特に2007年以降、新しいタイプのDNAシークエンサー(塩基配列を読み取る機械)が開発され、コストが飛躍的に低くなったため、研究も飛躍的に進みました。

遺伝子の統計学も集積したためか、「遺伝子多型」の中でも、

全体の中で少なくとも1%以上の人が持っているものを「SNP(スニップ、一塩基多型)」

1%以下の人しか持っていないものを「突然変異」と呼ぶようになっています。

遺伝子要因と遺伝子外要因(エピジェネティクスクス)

この遺伝子のSNPが、遺伝子をもとに作られるたんぱく質の構造の変化をもたらしたり、作られる酵素の不備によって、代謝や免疫に影響することがあります。

もちろん、SNPだけが病気になるかどうかを決めるわけではありません。

疾患リスクは、生活習慣、食事などに大きく左右されます。

例えば、がんの発生にかかわる遺伝子要因は40%です。

血統がいいサラブレッドでも、環境や食事が悪ければ、駄馬になってしまうし、遺伝子に問題があっても、食事や環境をうまく補うことで、ダービーを制覇する可能性もあるのです。(運動の遺伝子要因は85%と言われています)

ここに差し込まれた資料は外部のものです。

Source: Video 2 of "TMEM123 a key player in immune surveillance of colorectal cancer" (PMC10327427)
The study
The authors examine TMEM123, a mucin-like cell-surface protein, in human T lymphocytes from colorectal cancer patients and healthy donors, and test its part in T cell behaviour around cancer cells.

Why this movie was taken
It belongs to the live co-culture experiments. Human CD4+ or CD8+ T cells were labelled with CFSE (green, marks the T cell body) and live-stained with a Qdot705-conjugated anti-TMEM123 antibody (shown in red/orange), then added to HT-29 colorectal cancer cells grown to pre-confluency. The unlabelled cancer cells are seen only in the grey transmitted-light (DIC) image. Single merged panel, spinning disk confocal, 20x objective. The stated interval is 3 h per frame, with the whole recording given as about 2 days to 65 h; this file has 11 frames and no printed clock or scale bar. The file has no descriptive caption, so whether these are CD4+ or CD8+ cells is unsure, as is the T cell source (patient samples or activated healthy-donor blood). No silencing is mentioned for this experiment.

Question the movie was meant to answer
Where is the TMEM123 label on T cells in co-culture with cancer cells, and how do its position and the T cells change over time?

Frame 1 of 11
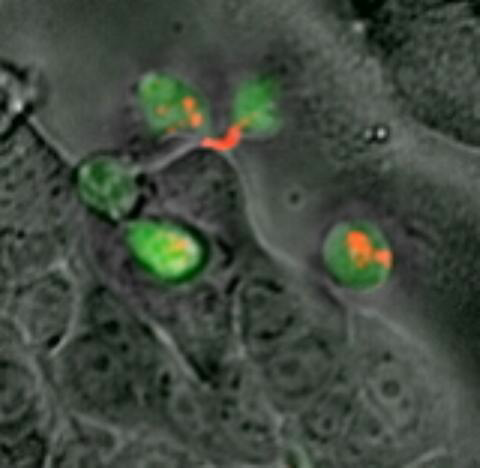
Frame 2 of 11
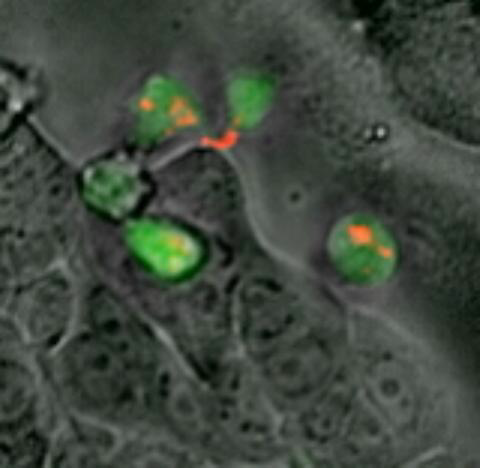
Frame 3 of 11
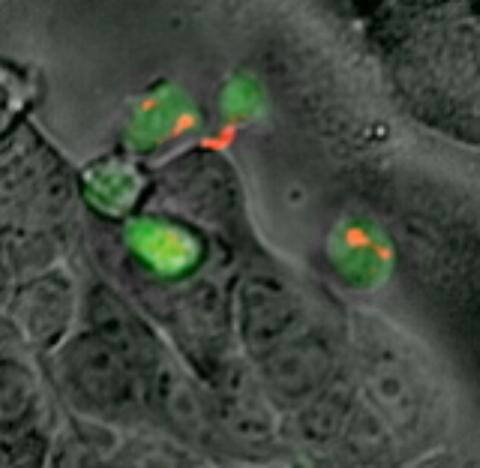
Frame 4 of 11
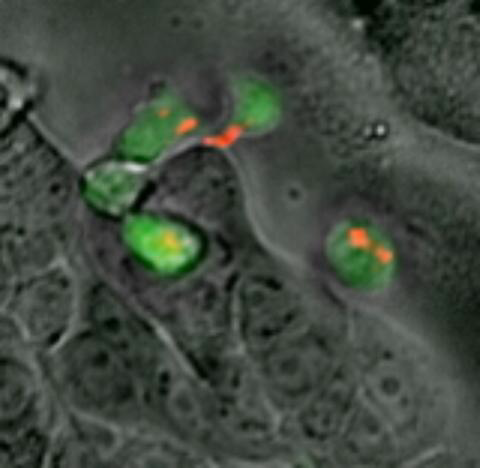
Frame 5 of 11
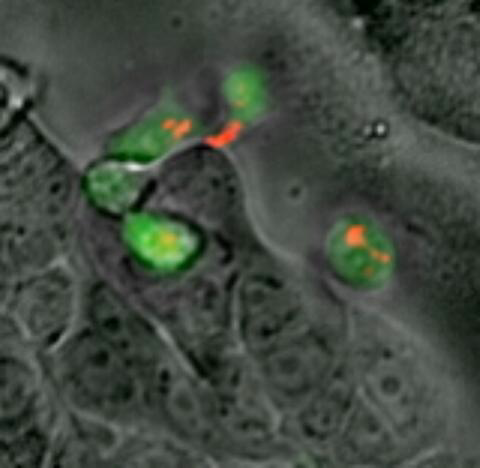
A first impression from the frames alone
A CFSE-poor, TMEM123-rich strand acts as a pivot, then the cell body draws down onto it. Seen: in frames 1-8 the dense strand lies mostly outside the CFSE-filled body, and its foot stays on nearly the same piece of colony edge while the body leans, swings and stretches. In frames 9-11 the separate strand disappears. The base slides, becomes compact, and the CFSE body ends directly on it. Known: T cell rears with persistent LFA-1 adhesion can elongate and stay attached. Inference: this may be a thin adhesive uropod or tether that is later shortened or reabsorbed by moving the body to the anchor, instead of releasing the anchor. That end point differs from ordinary rear detachment.

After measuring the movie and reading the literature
An anchored T cell tail shortens without letting go
In one clip, one human T cell stays at the edge of a cancer-cell colony by a thin antibody-labelled tail while its body swings and stretches, and by the end the tail looks like a compact patch under the body instead of having let go; whether it shortened, tilted or partly broke is not settled.

What decides the mechanism was not recorded: there is no membrane dye, z-stack, cut or adhesion block for this experiment, and no silencing. So the shape change is seen, while adhesion, contraction and any role of TMEM123 are untested.

The shape change is real in one of five T cells in the movie. A bright TMEM123 strand joins the cell to the tip of an HT-29 colony. After drift correction its outer end stays within about 7 px for nine frames while the CFSE body swings and stretches from about 60 to 112 px. By frames 10-11 the strand is 24 and then 20 px long instead of 38-49, and the body reaches a compact patch inside the old footprint. This holds at four red thresholds and with two other green thresholds, but at the strictest red threshold it starts a frame earlier, so I do not call it abrupt.

Several measurements limit the first reading. The body centre hardly nears the strand (44-52 px, then 45 and 40), so a stretched rear meets the anchor and the whole cell is not hauled in. A red fragment stays on the edge, and label in the window falls to 39k in the last frame. Partial rupture is possible. The DIC outline also sharpens in the last frames while control areas do not, so tilt or settling probably contributes; the fixed foot and earlier in-plane stretch argue against it alone.

Across both short co-culture movies, three cells carry an external stalk. The full sequence is in one. A second, in Video 1, shows its neck rounding and closing on the body, but its patch slides and the size of the gap depends on colour unmixing. The third touches no cancer cell, yet keeps its stalk, which also looks shorter as it fades. Nothing here shows a process specific to cancer contact.

The clip's clock is doubtful: cancer-cell texture barely changes over ten intervals, unlike cells in a 10-minute movie, though those cells were moving. I infer an interval well below 3 h.

The best explanation is an ordinary anchoring uropod. The authors already call these structures likely uropods and anchoring hotspots, and show TMEM123 in ezrin- and LFA-1-positive protrusions. Figure 6A uses frame 1 of this field; Figure 7 and the supplement text do not add the event. In the nearest paper, T cell rears held by LFA-1 thin, elongate and rupture when calpain is blocked; others describe anchoring in collagen and lasting uropod contacts. What is left as new is one cell that ends with a shortened, retained anchor. A fast z-stack with a membrane dye and a Fab label would separate shortening, tilt and rupture.

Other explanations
(a) Tilt or settling through one focal plane: 0.35 as a contributor, 0.15 as the full explanation. For: DIC detail around the body rises from 0.8-1.3 to about 1.5 in frames 9-11 while three control areas stay flat or fall, and CFSE edge sharpness rises from 0.09 to 0.11. Against as sole cause: fixed foot, in-plane lengthening before compaction, and Video 1 shows compaction with DIC detail flat at 0.8-1.0. No z-stack, so it is not excluded.
(b) Partial rupture, proximal part retracting and a distal piece left: 0.25. For: separate fragment and lower red in frame 11. Against: the body stays at the edge; the piece may be the left cell's.
(c) Strand shared with the left T cell: 0.1. The distal end points to it, but the main mass follows the right cell.
(d) Antibody/Qdot capping or clumping shapes the patch: 0.25 as a contributor; no Fab or fixed-cell control.
(e) Drift or channel lag: under 0.05 for the main change; lag could displace the flank beads.
These overlap and do not sum to 1.

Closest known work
Nearest opened: PMC2994845. With calpain blocked, T cell rears stay attached through LFA-1, elongate as thin LFA-1 extensions, and rupture. Same: thin receptor-rich rear extension, elongated body. Different: drug-treated, on ICAM-1, ends in release.
PMC2276041 (opened): uropods transiently anchor T cells to collagen fibres, then detach. Different: matrix, detachment as end point.
PMC2965768 (opened): a uropod keeps stable contact with another T cell for over 20 min. Different: HIV-Gag cells, no shortening reported in the passages read.
PMC10431918 (opened): delayed uropod detachment and elongation in neutrophils.
PMC10327427 (source, opened): uropod-like anchoring.
PMC3619129 (abstract only): ezrin/flotillin uropods.
Left as new: only the end state, compaction onto a retained foot on a cancer-cell edge, in 1 cell. Not found in the searches, which cover open titles and abstracts.

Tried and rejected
First local registration locked onto moving T cells, giving false shifts up to 19 px; replaced by tracking the HT-29 tip. First body masks cut the cell in frames 10-11; redone in checks. 'Abrupt between frames 9 and 10' was dropped after the threshold test. 'Body hauled to the anchor' was dropped for this cell because its centroid hardly approaches. A nucleus-patch clock test was erratic (0.52-0.98) and is not used. Video 1 gap sizes vary with the colour factor, so only the direction and the strand shape are used. Bleaching and saturation do not explain the compaction: at most 10% of strand pixels are saturated, and the round cell's red is steady after frame 1.

これをうまく使えば、SNPに注目した体質や病気へのかかりやすさなどの個人差を踏まえたオーダーメイド医療ができます。

このように遺伝子の設計図以外の要素で人間の体や働きが変化する研究を「エピジェネティクス」と言っています。

ニュートリジェノミクス

さて、分子栄養学は、基質(鍵穴)と酵素(鍵)の親和性を補酵素で補う学問です。

酵素という鍵は遺伝子の設計図を基に作られます。

人によって鍵の形は少しずつ異なりますので、鍵穴にうまく入れない場合もあるのです。

その場合は、補酵素(グリース)を多めに使うことで解決することができます。

分子栄養学はビタミンを補酵素として使う学問なのです。

その分子栄養学にエピジェネティクスの考え方を取り入れようとする動きが広まっています。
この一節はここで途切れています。